To run one Malab instance in a cluster job, follow these steps:

  • Start interactive Slurm session, with X forwarding e.g.:

 

srun -t 2:00:00 -n 1 -N 1 -p cluster -A account --pty /bin/tcsh -l
  • Load Matlab environment and run Matlab
    module load matlab
    matlab

The above method has one serious limitation - it requires running interactive Slurm job on the compute nodes, which can sometime be difficult to obtain quickly due to the load on the cluster. It is therefore recommended, once you make sure your Matlab program runs as intended, to run it non-interactively through Slurm scripts.

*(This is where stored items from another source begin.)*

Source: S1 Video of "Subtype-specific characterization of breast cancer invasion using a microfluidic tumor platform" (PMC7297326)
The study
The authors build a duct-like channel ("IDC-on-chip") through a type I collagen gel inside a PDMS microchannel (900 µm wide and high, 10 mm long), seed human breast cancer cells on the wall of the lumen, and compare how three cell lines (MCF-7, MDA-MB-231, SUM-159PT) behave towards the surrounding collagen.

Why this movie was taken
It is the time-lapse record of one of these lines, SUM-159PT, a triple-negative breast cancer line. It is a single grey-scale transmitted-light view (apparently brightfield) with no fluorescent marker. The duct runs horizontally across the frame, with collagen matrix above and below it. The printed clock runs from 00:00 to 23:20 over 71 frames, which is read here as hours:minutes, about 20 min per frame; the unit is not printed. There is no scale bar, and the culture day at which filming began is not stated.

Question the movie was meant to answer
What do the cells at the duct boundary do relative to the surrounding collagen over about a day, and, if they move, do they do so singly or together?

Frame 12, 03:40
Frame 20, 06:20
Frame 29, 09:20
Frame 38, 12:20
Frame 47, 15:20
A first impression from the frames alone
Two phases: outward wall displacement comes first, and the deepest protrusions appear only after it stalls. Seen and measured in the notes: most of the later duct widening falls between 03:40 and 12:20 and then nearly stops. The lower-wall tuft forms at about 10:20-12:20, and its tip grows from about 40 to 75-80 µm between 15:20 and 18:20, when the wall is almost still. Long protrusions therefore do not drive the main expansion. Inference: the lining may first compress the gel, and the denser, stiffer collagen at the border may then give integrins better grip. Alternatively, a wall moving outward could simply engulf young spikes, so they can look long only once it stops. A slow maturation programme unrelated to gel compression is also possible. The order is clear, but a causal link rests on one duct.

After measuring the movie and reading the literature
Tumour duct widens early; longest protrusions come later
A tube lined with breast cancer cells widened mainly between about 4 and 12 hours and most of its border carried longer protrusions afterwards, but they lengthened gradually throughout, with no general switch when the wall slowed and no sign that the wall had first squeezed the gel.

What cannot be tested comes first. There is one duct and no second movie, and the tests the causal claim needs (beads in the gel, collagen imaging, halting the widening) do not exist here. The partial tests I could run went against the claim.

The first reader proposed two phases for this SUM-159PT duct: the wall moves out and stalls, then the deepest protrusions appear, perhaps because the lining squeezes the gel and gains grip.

Our preferred way is to create a wrapper Matlab script to run the program of choice and run this wrapper right after Matlab launch via the -r Matlab start option. The best way to implement this is to create a launch script that has the following three lines:

addpath path_to_my_matlab_script
my_matlab_script
exit

This script adds to Matlab path the path to the program we want to run, run the program and then exit Matlab. The exit is important since if we don't exit, the Matlab will hang till the job runs out of walltime. See file run_matlab.m for an example of the wrapper Matlab script.
Once the script is in place, in your Slurm script file, just cd to the directory with your data files, and run Matlab as:
matlab -nodisplay -r my_launch_script -logfile my_log.out

Here we are telling Matlab to start without the GUI (as we don't need it in the batch session), start the launch script my_launch_script.m and log the Matlab output to my_log.out. See file run_matlab.slr for an example of a Slurm script that launches Matlab with the run_matlab.m script.

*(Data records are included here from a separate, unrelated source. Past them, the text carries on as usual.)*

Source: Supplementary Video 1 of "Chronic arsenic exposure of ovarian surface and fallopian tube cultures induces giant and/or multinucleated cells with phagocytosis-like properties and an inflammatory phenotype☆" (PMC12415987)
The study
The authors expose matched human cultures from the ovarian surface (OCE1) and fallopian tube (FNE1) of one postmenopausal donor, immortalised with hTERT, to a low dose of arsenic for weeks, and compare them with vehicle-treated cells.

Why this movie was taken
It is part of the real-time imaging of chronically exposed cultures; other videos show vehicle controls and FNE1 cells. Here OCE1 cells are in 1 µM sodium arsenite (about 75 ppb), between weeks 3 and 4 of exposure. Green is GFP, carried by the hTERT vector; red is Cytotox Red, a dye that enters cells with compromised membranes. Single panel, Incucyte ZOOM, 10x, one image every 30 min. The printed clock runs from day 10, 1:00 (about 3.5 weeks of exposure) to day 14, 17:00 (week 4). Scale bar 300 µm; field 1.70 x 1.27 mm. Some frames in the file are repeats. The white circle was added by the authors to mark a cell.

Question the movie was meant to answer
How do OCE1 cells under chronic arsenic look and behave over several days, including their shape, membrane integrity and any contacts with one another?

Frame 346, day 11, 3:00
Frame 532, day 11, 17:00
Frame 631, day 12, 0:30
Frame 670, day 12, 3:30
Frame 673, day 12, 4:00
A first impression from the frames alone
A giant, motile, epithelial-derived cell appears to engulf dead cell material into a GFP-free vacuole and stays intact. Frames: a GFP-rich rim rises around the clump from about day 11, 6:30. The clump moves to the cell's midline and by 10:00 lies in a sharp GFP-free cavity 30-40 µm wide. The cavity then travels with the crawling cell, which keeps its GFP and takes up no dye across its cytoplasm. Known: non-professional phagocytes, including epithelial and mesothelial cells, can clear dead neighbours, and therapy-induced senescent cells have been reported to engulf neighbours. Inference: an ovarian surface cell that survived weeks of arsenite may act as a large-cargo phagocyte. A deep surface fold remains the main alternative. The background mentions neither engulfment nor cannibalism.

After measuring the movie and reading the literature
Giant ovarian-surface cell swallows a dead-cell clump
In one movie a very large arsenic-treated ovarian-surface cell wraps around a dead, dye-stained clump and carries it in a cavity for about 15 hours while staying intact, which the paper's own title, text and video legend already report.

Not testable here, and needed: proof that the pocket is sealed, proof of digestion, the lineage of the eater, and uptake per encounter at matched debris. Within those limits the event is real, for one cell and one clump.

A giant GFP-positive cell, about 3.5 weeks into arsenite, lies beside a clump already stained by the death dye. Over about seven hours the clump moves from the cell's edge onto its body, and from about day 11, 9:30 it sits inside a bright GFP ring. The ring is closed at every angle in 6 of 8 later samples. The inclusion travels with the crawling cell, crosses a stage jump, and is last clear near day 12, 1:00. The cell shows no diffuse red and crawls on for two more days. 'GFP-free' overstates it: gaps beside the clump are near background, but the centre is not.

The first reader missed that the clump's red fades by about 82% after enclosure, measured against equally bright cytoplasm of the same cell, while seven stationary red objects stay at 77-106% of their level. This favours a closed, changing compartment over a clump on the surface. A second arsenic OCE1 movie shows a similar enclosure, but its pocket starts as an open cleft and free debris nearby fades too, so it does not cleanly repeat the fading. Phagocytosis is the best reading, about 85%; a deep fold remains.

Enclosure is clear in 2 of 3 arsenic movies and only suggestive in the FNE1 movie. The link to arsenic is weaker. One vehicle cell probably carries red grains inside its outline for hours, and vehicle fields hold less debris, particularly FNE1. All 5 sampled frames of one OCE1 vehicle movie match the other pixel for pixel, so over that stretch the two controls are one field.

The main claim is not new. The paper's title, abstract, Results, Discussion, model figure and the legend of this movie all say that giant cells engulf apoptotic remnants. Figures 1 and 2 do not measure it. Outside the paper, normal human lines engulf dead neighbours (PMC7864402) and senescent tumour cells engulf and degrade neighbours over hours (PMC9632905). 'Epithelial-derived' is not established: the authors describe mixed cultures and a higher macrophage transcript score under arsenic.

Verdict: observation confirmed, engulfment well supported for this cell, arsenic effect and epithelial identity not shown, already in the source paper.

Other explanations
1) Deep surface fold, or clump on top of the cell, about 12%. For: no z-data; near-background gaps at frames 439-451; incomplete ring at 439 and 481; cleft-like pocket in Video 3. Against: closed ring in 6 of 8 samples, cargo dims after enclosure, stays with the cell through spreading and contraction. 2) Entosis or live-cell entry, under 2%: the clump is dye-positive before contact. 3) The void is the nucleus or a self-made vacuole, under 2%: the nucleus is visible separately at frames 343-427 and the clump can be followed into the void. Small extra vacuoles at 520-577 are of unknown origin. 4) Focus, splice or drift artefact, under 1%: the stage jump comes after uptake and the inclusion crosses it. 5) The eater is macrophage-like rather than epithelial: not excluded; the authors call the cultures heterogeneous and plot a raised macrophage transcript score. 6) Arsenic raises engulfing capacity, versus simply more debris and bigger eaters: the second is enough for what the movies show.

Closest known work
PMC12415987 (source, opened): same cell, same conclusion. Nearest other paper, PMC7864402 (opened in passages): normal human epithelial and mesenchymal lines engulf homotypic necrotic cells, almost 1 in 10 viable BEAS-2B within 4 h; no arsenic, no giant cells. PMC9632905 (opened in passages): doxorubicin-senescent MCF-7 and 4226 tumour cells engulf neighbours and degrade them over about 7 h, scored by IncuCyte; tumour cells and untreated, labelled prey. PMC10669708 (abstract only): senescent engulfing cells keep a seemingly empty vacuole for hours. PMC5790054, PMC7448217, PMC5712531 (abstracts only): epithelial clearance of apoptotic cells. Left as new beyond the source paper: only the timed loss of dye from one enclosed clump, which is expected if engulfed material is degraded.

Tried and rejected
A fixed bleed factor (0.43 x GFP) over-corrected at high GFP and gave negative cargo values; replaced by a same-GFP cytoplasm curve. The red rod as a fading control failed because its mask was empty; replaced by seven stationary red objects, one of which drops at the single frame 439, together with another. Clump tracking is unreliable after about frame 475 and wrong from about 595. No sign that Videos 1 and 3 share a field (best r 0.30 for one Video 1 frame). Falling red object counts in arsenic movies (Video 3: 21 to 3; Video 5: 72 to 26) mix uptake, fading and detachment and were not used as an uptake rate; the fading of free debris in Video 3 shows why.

Alternatively, consider compiling the Matlab programs using the Matlab Compiler and run them as a standalone executable. In this case, you don't call Matlab in the Slurm script; call the compiled executable itself (that is, just replace the matlab -r .... line with the name of the compiled executable). The advantage of this approach is calling a single executable instead of the whole Matlab environment. The disadvantage is less flexibility in editing the Matlab source between the run since that requires recompilation of the executable. The compilation itself is an extra step which can be complicated if the Matlab program is large.

Compiling Matlab program is usually fairly simple. First make sure that all your Matlab programs are functions, not scripts. Function is a code that starts with function statement. Suppose we have functions main.mf1.m and f2.mmain.m is the main function. To compile these three into an executable, do:
mcc -m main f1 f2. This will produce executable named main. There are some limitations in the compilation. For this and other details, consult the Matlab Compiler help page.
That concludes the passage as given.